Archive for the ‘ESOA’ Category

When Is A Mashup Not A Mashup, And Does Anyone Care?

Tuesday, June 30th, 2009

This post by a Gartner analyst-blogger left me a bit confused. (Link Via)

Yes, Anthony is right, there is no such thing as a “data mashup”. Good. But a part of me can’t help but wonder why, or to whom, that question is relevant. Anyone other than an industry analyst, that is.

My company builds and delivers composite applications for SAP customers. Not one of them has ever asked us for a definition of a composite application or if what we are building is indeed a true mashup. The question “are you using HTTP/REST/SOAP/RSS/XML/ATOM?” has not been asked even once. What they are asking us are questions like “will your application make our sales operations process better?” and “our account planning cycle takes too long - how can you shorten it?”

No disrespect to Anthony Bradley, but seriously, why should customers care for vendors’ descriptions of their offerings?

SOA, Composite applications and ……Baseball !!!

Saturday, March 21st, 2009

Do you know what Derek Jeter’s batting average is? Against Red Sox? In the 9th inning? When Yankees are trailing by 1? And the count is 1 ball 2 strikes?

Does anyone care? If you ask me today, in March, the answer is no. But wait till Yankees are trailing Red Sox by 1 and Derek Jeter is batting with runners on 2nd and 3rd in the 9th inning of a game in September. At that instant I care.

Sports statistics/analytics are quite frankly meaningless unless you happen to be a very small group of die hard sports nut like me. But put those analytics in context and then suddenly you have a much wider audience who can benefit from the cool analytics and stats. ESPN’s Gamecast (live baseball scorecard) is a perfect example of a really powerful composite application – live scores with situational analytics/stats all in one place. Fantasy games is another great example of composite applications that widen the use of ESPN’s traditional assets – live scores with analytics/stats.

What does this mean to the business world? Just think of all the great BI analytics and reports that SAP customers have invested in. They have spent millions in gathering data and building intelligence over a period of time. The problem? How many users use this intelligence with the fancy pivot tables, drill downs and slice and dice views? Probably 2% who have the training and the knowledge of how to run those fancy reports.

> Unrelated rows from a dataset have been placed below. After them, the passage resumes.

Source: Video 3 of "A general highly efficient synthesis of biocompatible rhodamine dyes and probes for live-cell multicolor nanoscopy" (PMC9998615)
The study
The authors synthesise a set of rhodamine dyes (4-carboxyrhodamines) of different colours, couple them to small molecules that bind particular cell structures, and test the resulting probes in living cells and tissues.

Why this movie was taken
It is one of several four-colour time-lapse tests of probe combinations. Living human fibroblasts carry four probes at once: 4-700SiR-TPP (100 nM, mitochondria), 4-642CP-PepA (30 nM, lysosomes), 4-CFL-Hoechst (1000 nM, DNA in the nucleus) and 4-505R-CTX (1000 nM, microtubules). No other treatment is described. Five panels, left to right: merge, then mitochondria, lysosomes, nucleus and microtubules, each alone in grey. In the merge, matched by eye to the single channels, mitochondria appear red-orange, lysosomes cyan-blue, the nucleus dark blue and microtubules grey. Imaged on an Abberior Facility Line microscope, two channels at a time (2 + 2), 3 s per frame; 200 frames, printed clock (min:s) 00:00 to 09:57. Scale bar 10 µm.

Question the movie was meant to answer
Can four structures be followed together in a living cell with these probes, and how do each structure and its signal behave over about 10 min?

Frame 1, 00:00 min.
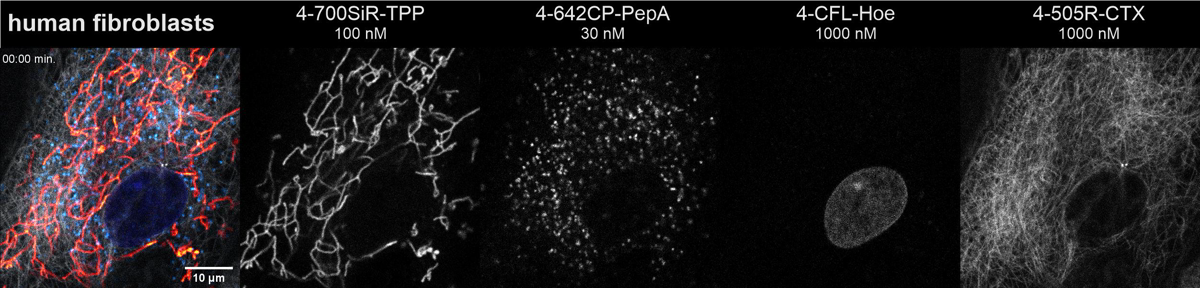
This is a living fibroblast in interphase, with its transport system and the cargo that system positions. Microtubules are the tracks along which kinesins and dynein move mitochondria and lysosomes. Mitochondria make ATP and continually fuse and divide, while lysosomes digest material delivered by endocytosis and autophagy. Each probe relies on a different property: the TPP cation accumulates in mitochondria according to their negative membrane potential, pepstatin A binds lysosomal cathepsin D, Hoechst sits in the DNA minor groove, and CTX (cabazitaxel) binds β-tubulin in the polymer. The movie tests whether all four can be followed for 10 min without disturbing the cell; a taxane can stabilise microtubules, so its label is not necessarily neutral.

At the start the cell looks healthy. Its mitochondria form long, branched tubules that retain TPP, so they are polarised, with only a few rounded or clumped pieces, notably beside the nucleus. Hundreds of separate lysosomes are scattered among them, thinning toward the cell edge. The smooth oval nucleus, with one denser DNA focus, excludes the dense microtubule mesh, which is not bundled as heavy taxane stabilisation would make it. Two bright tubulin dots at the nuclear rim are probably the centrioles of the centrosome. Motion cannot be judged yet.

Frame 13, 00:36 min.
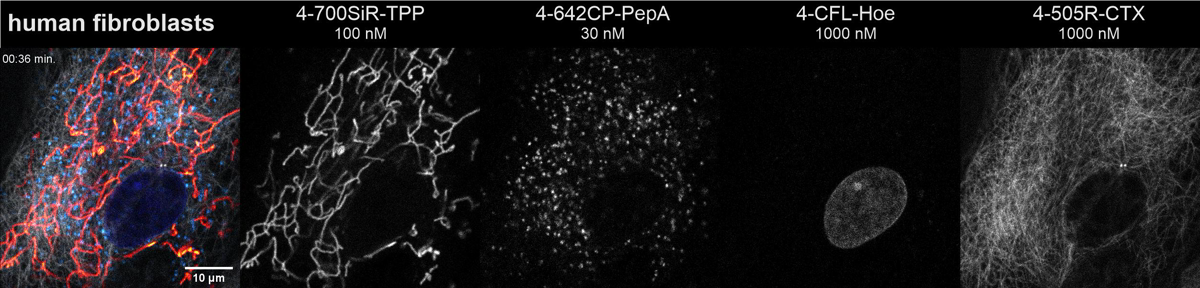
Over these 36 s the cell remodels its organelles locally within a stable overall layout. Most mitochondrial branches keep their place and only bend or shift slightly, as expected of tubules tethered to the cytoskeleton and ER. Two ends change partners. Beside the nucleus, a tubule that is bent back on itself at 00:00 comes apart at the bend by about 00:18, and its freed arm straightens and reaches into the sparse zone near the centrosome. On the opposite side of the centrosome, the short side tip of a branch point grows out and meets the neighbouring mitochondrial cluster at 00:21–00:24, and the bridge is still there at 00:36. Motors on microtubules probably drew both tips; the first looks like a fission and the second like a fusion, but neither is proven without following the contents. A faint tubule already arches across the sparse zone.

Lysosomes are the more mobile cargo. Most only jiggle, moving less than half a micrometre in half a minute, while about one in ten moves more than a micrometre, so long motor-driven runs are the exception.

The nucleus and the presumed centriole pair stay put, and the microtubule mesh remains unbundled. TPP stays in the mitochondria, so there is no sign of early depolarisation.

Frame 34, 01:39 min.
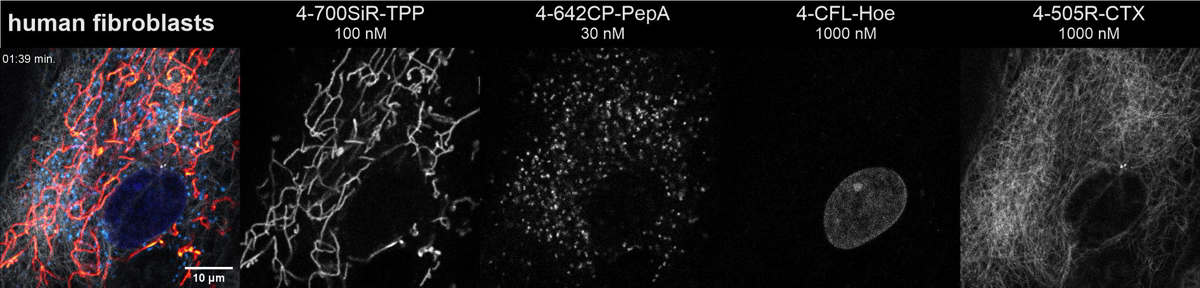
The cell is probing for new mitochondrial links with thin, fast tubules. Toward the cell margin, a faint mitochondrion sends out side tips that touch a neighbour and withdraw (about 00:48 and 01:06). At 01:12 another starts and lengthens by nearly 4 µm in about 12 s, a motor-like 0.3 µm/s. It reaches the main network at 01:24, lets go around 01:36 and is back in contact at 01:39. In other cells such tubules are pulled along microtubules by the kinesin KIF5B and their fusion helps build the network [PMC7478960]; the motor is not seen here.

Beyond the sparse zone near the centrosome, a short mitochondrial rod becomes distinct from the upright rod it had met, by about 01:06. The freed arm beside the nucleus still reaches into the sparse zone, and the faint arc still crosses it.

Lysosomes keep shifting, but a loose group remains in the cytoplasm beyond the centrosome. Probably arrivals and departures roughly balance there, as opposing dynein and kinesin runs would allow.

The two presumed centrioles stay about 0.8 µm apart but tilt by some 20°, from pivoting or a small focus change. Fine microtubules converge on them, supporting the centrosome reading. TPP retention and the unbundled mesh give no sign of probe toxicity.

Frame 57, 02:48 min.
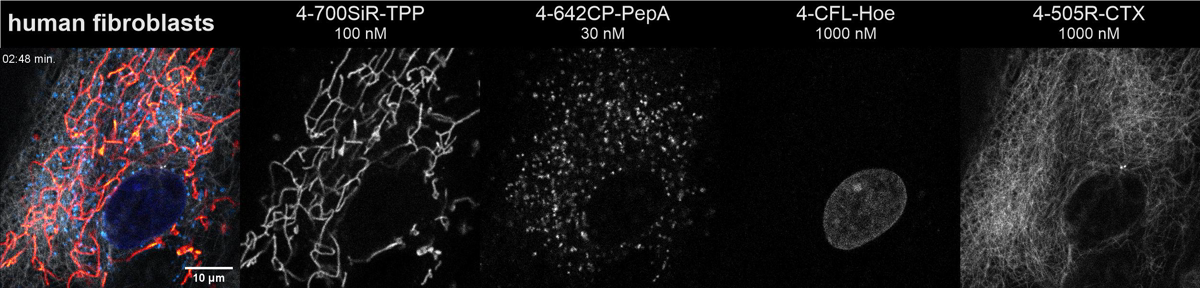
The cell remakes one mitochondrial junction and gives up another. Beside the nucleus, the freed arm swings back to meet its former partner at about 02:00, restoring the sharp bend seen at the start, and the bend lasts to 02:48 apart from a brief gap near 02:30. Parting and rejoining at the same place suggests the pieces stayed tethered close together; they may have fused again, but touching membranes would look the same. On the opposite side of the centrosome, a straight tubule running down to a piece beside the nucleus comes off its far end by about 02:03 and shortens to a stub by 02:21. The quick recoil suggests it had been held under tension.

Of the two bright rods farther from the nucleus, the upright one barely moves, while the lying one turns its end up from about 02:06, so it is anchored in place yet flexible.

Lysosomes still shift about within the loose group beyond the centrosome, whose overall density hardly changes.

The presumed centrioles come nearly level by about 02:15 and then tilt slightly again, so this is a small wobble or focus change rather than a lasting swing. Mitochondria retain TPP, and CTX still marks an unbundled mesh, so neither depolarisation nor gross microtubule rearrangement is evident.

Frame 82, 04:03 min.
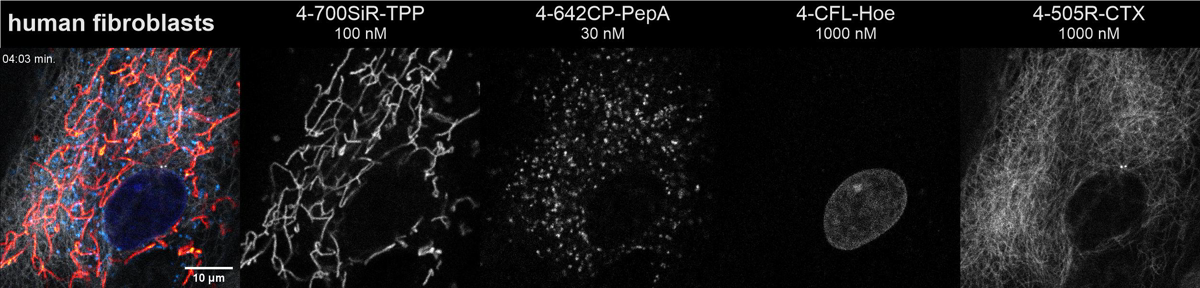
The cell keeps rewiring small parts of its mitochondrial network while its overall polarity and layout hold. Beyond the centrosome, a tubule descending from the network gains length from about 03:24, and by 03:51–04:00 it meets the upright tubule below it across what had been a gap. Motors probably brought these ends together, but contact, overlap or a focus change would look the same as fusion. On the side of the nucleus near the centrosome, the opposite happens: one stem of a forked mitochondrion parts from the neighbouring cluster between about 03:33 and 03:39, leaving a stub on the cluster, and the fork closes smoothly over the site. Division is likely, though pulling apart of two touching ends is possible.

The L-shaped rod keeps its turned-up end. Its upright neighbour dims by about 15% while the network as a whole dims only slightly, which could be slight defocus rather than depolarisation. The faint arc still crosses the sparse zone beside the centrosome.

Lysosomes keep shifting, and the group beyond the centrosome is slightly thinner by 04:00. The presumed centrioles, the nucleus and the unbundled microtubule mesh remain steady.

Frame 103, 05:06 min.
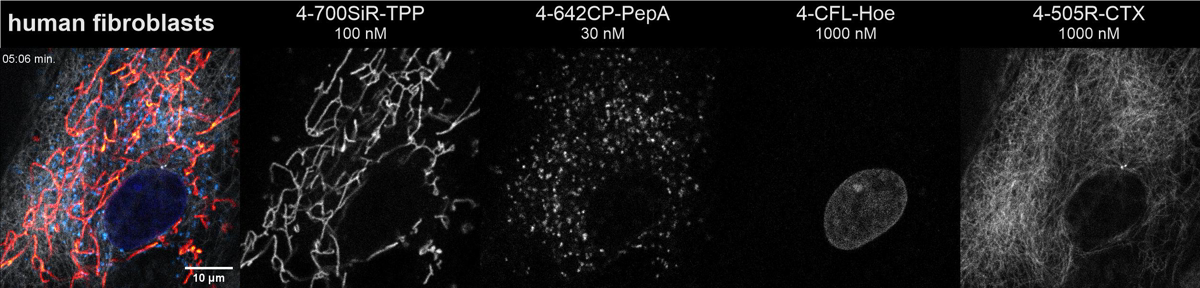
The cell is making new mitochondrial contacts and tidying away a branch. A bright, rounded piece stretches from about 04:45, and by about 04:54 its narrowed end meets the corner of the L-shaped rod and stays there to 05:06. It was probably drawn out by a motor or a membrane contact; whether it has fused cannot be told from contact alone. Its change from round to elongated argues against a fixed, swollen remnant. Beside the nucleus, a thin tip that has been reaching toward a neighbouring rod touches it at about 04:48 and stays in contact.

Meanwhile the forked mitochondrion near the centrosome draws in its remaining arm between about 04:09 and 04:39, leaving a single smooth tubule. Steady shortening points to retraction rather than division.

The faint arc beside the centrosome, present from the start, becomes brighter and sharper near its nuclear end from about 04:30, either because mitochondrial material moves in or because it comes into focus.

Lysosomes keep shifting. The presumed centrioles tilt by about 20° without drawing closer, which could be wobble or defocus. TPP retention and the unbundled CTX mesh still give no sign of depolarisation or gross microtubule disruption halfway through.

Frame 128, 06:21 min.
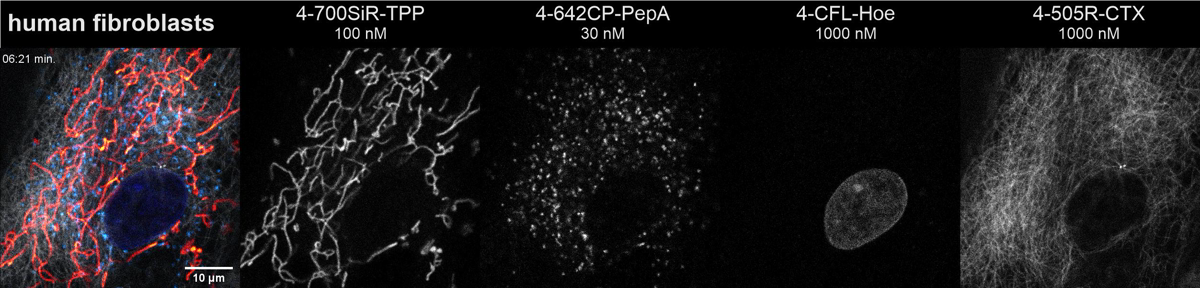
The cell keeps reshaping mitochondria locally, and some contacts last while others break. The stretched piece stays on the L-shaped rod, and from about 05:54 the two draw into a compact, branched body that persists to 06:21; fusion is plausible, though only content mixing would prove it. Beside the nucleus, the earlier tip-to-rod contact holds, and at about 05:48 the rod's other end also meets its neighbour, closing a small ring that lasts. Beyond the centrosome, by contrast, the two lined-up tubules part at about 05:12 after little more than a minute together.

The bright nuclear end of the arc beside the centrosome comes away from the bend by about 05:18 and by 06:00 stands out as a short rod, while the fainter rest of the arc remains. Toward the cell margin, a tubule tip curls up from about 05:30 into a tight hook by 06:12, probably pulled at its end while the rest stayed tethered. The upright rod near the L-shaped one dims by about a tenth while the network retains TPP, which argues against general depolarisation.

One lysosome runs about 3 µm from 05:36 to 05:51, around 0.2 µm/s, as motor transport would allow, while most of its neighbours stay put. The centriole tilt eases but does not vanish. The CTX-labelled mesh remains unbundled.

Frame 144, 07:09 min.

For example you might have a great BI report that gives you the break down of sales by product category for the last 3 years. Yeah, its a cool report. But put that in the hands of the Sales person who is preparing for the visit to a prospect in the Hospitality industry, it is invaluable. Your sales person now suddenly knows what products/solutions to concentrate upon during the sales call. And yes, don’t ask the sales people to go figure out the SIC code of the customer from CRM system, and then run a BW query (if you remember the query name) with the SIC code as the input. They will not do it. I know I wouldn’t.

What you need is the ESPN Gamecast type composite application that delivers this Situational and actionable intelligence to the sales person when he/she is preparing for the sales call.

What makes this possible? Without breaking the bank? SOA and Composite applications – of course. More on that later.